Roger Pearson looks at how changing advisers during a High Court action can delay litigation and affect the outcome of a case.

The case of Mohammed Al Fayed's fake candelabra, reported in The Lawyer, 22 July 1997, ended in defeat for Al Fayed. However the case carries important messages for the profession, says Philip Rubens, litigation partner at Finers, who acted for Emanuel Antiques in the case.

He says it has emphasised the dangers of delaying litigation and the risk of such delays turning an action sterile.

Rubens believes the case illustrates the difficulties that can be created for the profession when one side switches advisers during an action.

Al Fayed changed solicitors three times during the case, which Rubens says is highly unusual in a case of this magnitude. It has provided an important ruling on the view the courts will take of the stress factor that ongoing litigation can have on those being sued.

The action began in 1991 when Al Fayed alleged that four pairs of 9ft tall candelabra he bought from Emanuel Antiques were not made in the 19th century, but were forgeries made in Italy in the 1980s.

Mayfair practice Palmer Cowen issued a High Court writ on Al Fayed's behalf. The firm continued to act for Al Fayed for the next two to three years before he switched to Kingsley Napley. Then, in October last year Al Fayed changed advisers again, this time to DJ Freeman. Four different counsel were also used along the way.

Rubens accepts that there is nothing to prevent anyone changing advisers.
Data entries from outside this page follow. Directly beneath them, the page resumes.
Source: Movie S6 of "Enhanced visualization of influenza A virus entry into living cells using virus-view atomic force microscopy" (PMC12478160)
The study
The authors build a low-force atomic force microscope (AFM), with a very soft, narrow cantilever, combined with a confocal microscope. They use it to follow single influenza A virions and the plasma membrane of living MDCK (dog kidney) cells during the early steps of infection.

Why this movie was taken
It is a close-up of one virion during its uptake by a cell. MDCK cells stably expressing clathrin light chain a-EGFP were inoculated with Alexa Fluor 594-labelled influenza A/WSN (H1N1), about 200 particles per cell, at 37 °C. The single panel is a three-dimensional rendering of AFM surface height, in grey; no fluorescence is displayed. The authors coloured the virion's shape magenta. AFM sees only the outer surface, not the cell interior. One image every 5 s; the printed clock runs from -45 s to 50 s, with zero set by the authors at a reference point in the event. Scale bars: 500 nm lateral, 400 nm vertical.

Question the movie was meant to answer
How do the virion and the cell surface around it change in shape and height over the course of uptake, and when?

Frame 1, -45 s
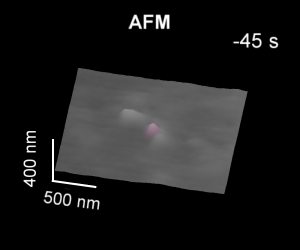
An influenza virion sits exposed on the surface of a living MDCK cell, still outside and not yet engulfed. It stands as a compact peak, probably roughly 100 nm high and somewhat under 200 nm across, broadened by the AFM tip. The membrane around it is nearly flat, with no obvious pit or encircling rim. Two low swellings lie close by, one touching the virion and a longer one a short distance away. They are probably membrane protrusions such as stubby microvilli or small ruffles, though other particles cannot be excluded from height alone.

From other work, viral haemagglutinin binds sialic acid on surface glycans. Each bond is weak, so many hold the particle together, while neuraminidase cuts them and lets it move. Many virions then enter by clathrin-mediated endocytosis: adaptors and clathrin bend the membrane inward, dynamin cuts the neck, and actin can help to pull in or close over the cargo. Acidification of the endosome later triggers fusion.

This movie tests the outer face of that process: whether the virion simply sinks, or the membrane also rises around it, and in what order. Clathrin is not displayed, so any coat beneath the virion remains unknown here.

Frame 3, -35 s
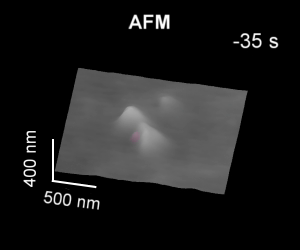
The cell is raising its membrane beside the virion while the virion's exposed part becomes smaller and lower, so uptake here does not look like simple sinking into a flat surface. The far swelling rose first, clearly by -40 s. The one touching the virion then grew sharply by -35 s, and both now stand well above it. Growth this fast supports the earlier reading of membrane protrusions, probably pushed by local actin polymerisation. A third, smaller swelling appears farther off, so the activity may be partly general ruffling and not solely a response to the virus.

The virion also shifts by roughly 200 nm relative to the far swelling, which stays put, and ends low against the flank of the nearer one. Haemagglutinin–neuraminidase crawling could move it, or the growing membrane could push it. Its reduced profile may mean early sinking or partial covering by membrane; height alone cannot separate these. No pit or closed rim is visible, so engulfment is not shown yet.

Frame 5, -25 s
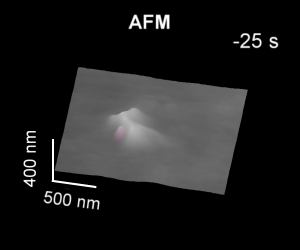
The cell joins its two separate protrusions into one continuous membrane ridge that flanks the virion on two sides, leaving it in an open-sided nook. The swellings fuse by -30 s, when the ridge is tallest, about 150 nm above the surrounding surface. By -25 s it has dropped to about 130 nm and puts out several arms, although its total footprint is slightly smaller. Actin remodelling probably redistributes the protruding membrane rather than simply adding to it, though actin is not visible here. The third, distant swelling has flattened away, so membrane activity is now concentrated beside the virus; one vanished bump cannot show that the virus triggered it.

The virion's top climbs from about 55 nm at -35 s to about 105 nm at -25 s, which argues against steady sinking: the earlier dip was more likely temporary covering, tilt or masking by the steep flank, and the rising membrane may also lift the particle. It travels about 150 nm, and the nearer swelling shifts the same way. This favours its being carried or pushed by moving membrane over independent crawling, without excluding the latter. No closed rim or pit is visible, so it remains outside.

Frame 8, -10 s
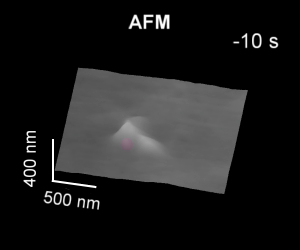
The virion has probably begun to sink into the cell surface, while the membrane beside it draws together into a single wall. The virus still stands up as a distinct peak at -20 s, but its top falls steadily, from about 105 nm above the surrounding surface at -25 s to about 85, 70 and 50 nm at -20, -15 and -10 s. By then it is only a low, rounded bump in the angle between the wall's two arms. Unlike the dip at -35 s, this loss builds over successive images and the virion's outline stays in view, so masking by the steep flank explains it less well. An inward-bending pit beneath the particle would fit, but so would membrane creeping over it, or the lowering of the protrusion that had lifted it.

The wall does sink over the same interval, from about 130 to 100 nm, and its footprint shrinks, so membrane is being drawn back here; actin is probably being disassembled or rearranged. The virion shifts again, by roughly 100 nm, and stays at the wall's foot. The side away from the wall remains open, so engulfment is not complete.

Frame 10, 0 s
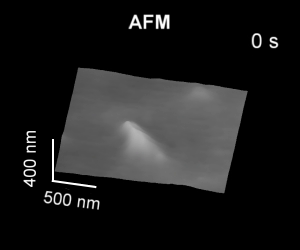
The cell has now probably covered the virion: membrane fills the nook where it lay, and no separate particle relief remains. At -5 s the virion is still a slight bump, its top under 40 nm above the surrounding surface, while the wall's two arms reach forward on either side of it. By 0 s its outline is no longer marked and a continuous flank, up to about 120 nm high, occupies its last position. The lobe behind the wall subsides over the same interval, so membrane seems to be redistributed toward the virus, probably by actin remodelling. The virion's shift of roughly 100 nm by -5 s is probably shared surface movement: in the authors' wider recording of this event (Movie S7), a second virion about 1.5 µm away shifts similarly.

Raised membrane where the virion vanished weakens the idea of simple sinking into a pit and favours membrane advancing over it, although inward bending underneath could occur too. Clathrin is not displayed here, but in Movie S7 its signal at this virion jumps to a clear maximum at 0 s, so a coat probably lies beneath the cover. AFM cannot show whether the cover has sealed or dynamin has cut a vesicle free. A distant swelling emerges at -5 s and grows by 0 s, so protrusive activity is again not confined to the virus.

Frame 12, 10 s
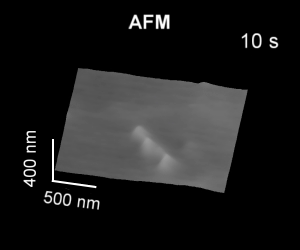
The cell is now pulling back the membrane it raised over the virion, and no particle marked as virus returns as the cover thins. The flank falls from about 120 to 85 nm within 5 s and narrows. By 10 s it has broken up into a row of three small peaks, with the surface in front of them nearly level again. If membrane had only masked the virion, this retreat should have exposed it, so it has more likely gone below the surface. The authors' wider recording of the same event (Movie S7) supports this: the virion's label stays at the site, while the clathrin signal that peaked there at 0 s falls back by 5 s. Loss of clathrin would fit uncoating of a new vesicle, but dynamin and scission were not imaged.

Subsidence within 5-10 s probably reflects actin disassembly or contraction, perhaps with membrane taken inward. The cell is not simply relaxing, though: a shoulder at one end of the ridge sharpens into a separate knob at 5 s and enlarges by 10 s. It is probably a protrusion, although height alone cannot exclude a particle. The distant swelling also loses roughly half its height and slides toward the edge of the view, so part of this retraction may be general surface turnover.

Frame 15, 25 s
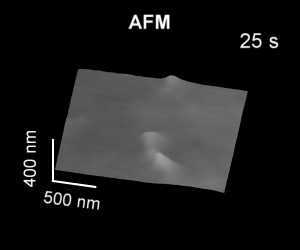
The cell keeps remodelling the membrane around the uptake site instead of settling flat, and no particle marked as virus reappears. Two of the three peaks merge into one short ridge by 15 s. The third sinks, then swells into a separate rounded dome by 20 s, and by 25 s it has broadened and joined the ridge through a low bridge. A dome this size could be mistaken for a re-exposed particle, but its spreading and joining favour membrane protrusion, probably driven by actin assembling and disassembling within seconds.

Far from the site, a protrusion rises at the edge of the view from 15 s and stands clearly by 20 s. It may be new, or the earlier distant swelling regrowing after sliding along this edge, since low ruffling continues just beyond it in the authors' wider recording (Movie S7). Either way, some protrusive activity is ordinary surface turnover. The continued absence of the virion supports its lying below the surface, but scission is still unproven. A faint dip several hundred nanometres from the ridge, about 100 nm across and at least 10 nm deep, coincides with a clathrin signal in Movie S7. It may therefore be a coated pit, but it is not at the virion's position.

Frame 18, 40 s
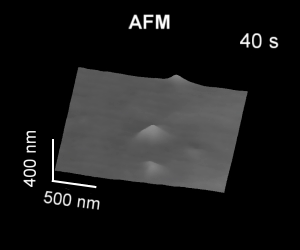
The cell breaks the bridge between the ridge's two parts, leaving two separate domes with nearly level membrane between them. The views at 30 and 35 s are one repeated image, so they cannot show a pause; in the authors' wider recording of the same event (Movie S7), a bridge about 20 nm high still joins the parts at 30 s and is gone by 35 s. By 40 s the larger dome keeps its height near 70 nm while the smaller sinks from about 70 to 55 nm, so remodelling continues, probably through actin, although actin is not seen. The distant protrusion is not steady either: in the wider recording it almost sinks away at 30 s and has regrown by 35 s. No particle marked as virus returns.

The small dip also persists, and at 40 s a low swelling, roughly 10 nm high, rises beside it without filling it. A clathrin signal coincides with the dip in Movie S7, so it is probably a coated pit. In other AFM work on COS-7 cells, an actin-dependent swelling beside a coated pit often grows over and closes it [PMC5953504]. This could be such a swelling starting, but an unrelated protrusion would fit too. The dip lies several hundred nanometres from both the domes and the virion's fluorescence, so it is probably not this virion's pit.

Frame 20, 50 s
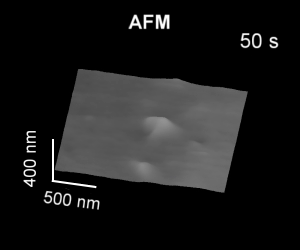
The cell goes on reshaping its membrane at the site. The larger protrusion swells from a pointed cone into a rounded dome by 45 s, then becomes a hooked, flat-crested ridge by 50 s. A rigid virion coming back to the surface should not change shape like this, so a protrusion reworked by actin remains likelier. The smaller protrusion persists with a slight shift. The distant one disappears from view by 45 s, but it has not collapsed: in the authors' wider recording (Movie S7) it moves just past the edge of this field and grows taller.

The small dip stays open beside the low swelling at 45 and 50 s, about 15-20 nm deep. If it is a coated pit, as its clathrin signal in Movie S7 suggests, the swelling has not closed it.

No particle marked as virus has returned in the 50 s since it was covered. In Movie S7 its fluorescence travels more than 1 µm between 45 and 50 s, far faster than the virion moved on the surface, which probably reflects motor transport of a vesicle inside the cell. Together this supports uptake by flattening, then membrane advance over the virion, then retraction. Height alone cannot show scission or clathrin's role.

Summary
Influenza virions bind sialic acid through haemagglutinin and, from other work, often enter through clathrin-coated pits, sometimes helped by actin. Here the cell's outer membrane was far from passive. At -45 s the virion stood exposed on a nearly flat surface beside two low swellings. By -35 s the cell had raised these into tall protrusions, and by -30 s they had joined into a ridge about 150 nm high flanking the virion, which had shifted sideways. The virion's top fell from about 105 nm at -25 s to under 40 nm at -5 s. At 0 s a raised membrane flank occupied its last position. The cell lowered and split this flank by 10 s, and no marked virion returned.

Remodelling continued to 50 s, while protrusions farther away also changed. Actin assembly and disassembly probably drove these changes, but actin was not imaged. Clathrin and fluorescence are not displayed here, but the authors' wider recording of the same event (Movie S7) shows clathrin peaking at the virion at 0 s and lost by 5 s. The virus label stays near the site, then travels more than 1 µm between 45 and 50 s. Uptake is therefore well supported, though scission was not seen.

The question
The outer sequence is fairly clear: membrane rises beside the virion (-40 to -30 s), the virion loses relief (-20 to -5 s), membrane covers its position (0 s), then the cover retracts (5 to 10 s). The ridge stood above the virion and was one-sided, and no closed ring was seen. This resembles closing by a one-sided bulge, the commonest closing pattern of coated pits in COS-7 cells [PMC10393992].

The loss of relief could be sinking, creeping membrane or lowering of the membrane that had lifted the virion. Scission cannot be timed, and 5 s sampling may miss short steps. The 30 and 35 s views are one repeated image, so that interval shows no pause. Identifying the virion depends on the authors' marking, because displayed height alone cannot.

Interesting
1. The virion moved about 350 nm from -45 to -25 s, partly together with the adjacent protrusion, while a second virion over 1 µm away in Movie S7 stayed nearly in place. From -10 to 10 s both shifted together by about 400 nm, so that later shift is probably shared surface movement. Moving membrane may carry virions toward uptake sites. Confidence is moderate for the movement and low for the cause; the scanning tip could also push. Compare tracks under neuraminidase inhibitors, actin inhibitors and different tip forces.

2. Distant protrusions also rose and sank within tens of seconds, so ordinary turnover is present. The late one did not collapse at 45 s; it moved out of view and grew. In the authors' EIPA-treated cell (Movie S9), however, a bulge still rose beside a virion from about -15 s, peaked as it was internalised and faded by 15 s, while two other bumps changed little. The covering bulge may therefore belong to entry itself rather than to chance ruffling. Confidence is low to moderate, from one event each. Count protrusions near virions, far from them and on uninfected cells, with a live actin reporter.

3. A dip about 100 nm across, clear from 20 to 50 s and several hundred nanometres from the domes, coincides with a clathrin signal in Movie S7. It is probably a coated pit unrelated to this virion, and a low swelling beside it from 40 s had not closed it by 50 s. Confidence is moderate. Align AFM height with clathrin and dynamin fluorescence, at faster scan rates.

But he stresses that this in itself can lead to delay and disruption for both sides.

Rubens found himself having to cover ground which had already been covered by providing information which, again, had already been provided for the solicitors previously on the record.

It was these delays, and prejudice suffered by Emanuel Antiques, which tipped the scales in the company's favour. The Court of Appeal struck out Al Fayed's claim, and leave to appeal to the House of Lords was refused – although Al Fayed can still apply direct to the Law Lords for leave to challenge the verdict of the Court of Appeal.

Previously, in the High Court, Mr Justice Dyson had accepted that there had been inordinate and unacceptable delays in the case but refused to strike out the claim on the basis that Emanuel Antiques had not suffered sufficient prejudice to justify such a move.

The Court of Appeal, however, disagreed. In reaching its decision, the court took into account the anxiety caused to company chief Emanuel Naghi by the prospect of the pending litigation, and it did so even though it was the company, rather than Naghi himself that was being sued.

"They decided the matter had been hanging over the defendant far too long and therefore there had been prejudice," says Rubens. "The fact they considered the anxiety caused to a director of the defendant company is in itself unusual."

Rubens sees the decision as a re-enforcement of Lord Woolf's aim to speed up the course of litigation, and as a warning to the profession to make it absolutely clear to clients that if cases are allowed to remain inactive for lengthy periods they will run the risk of strike out motions.

The danger is that if such warnings are not given, a client could have grounds to sue for negligence. An increasing number of cases are now reaching the courts in which solicitors are being sued over claims that have been struck out, he says.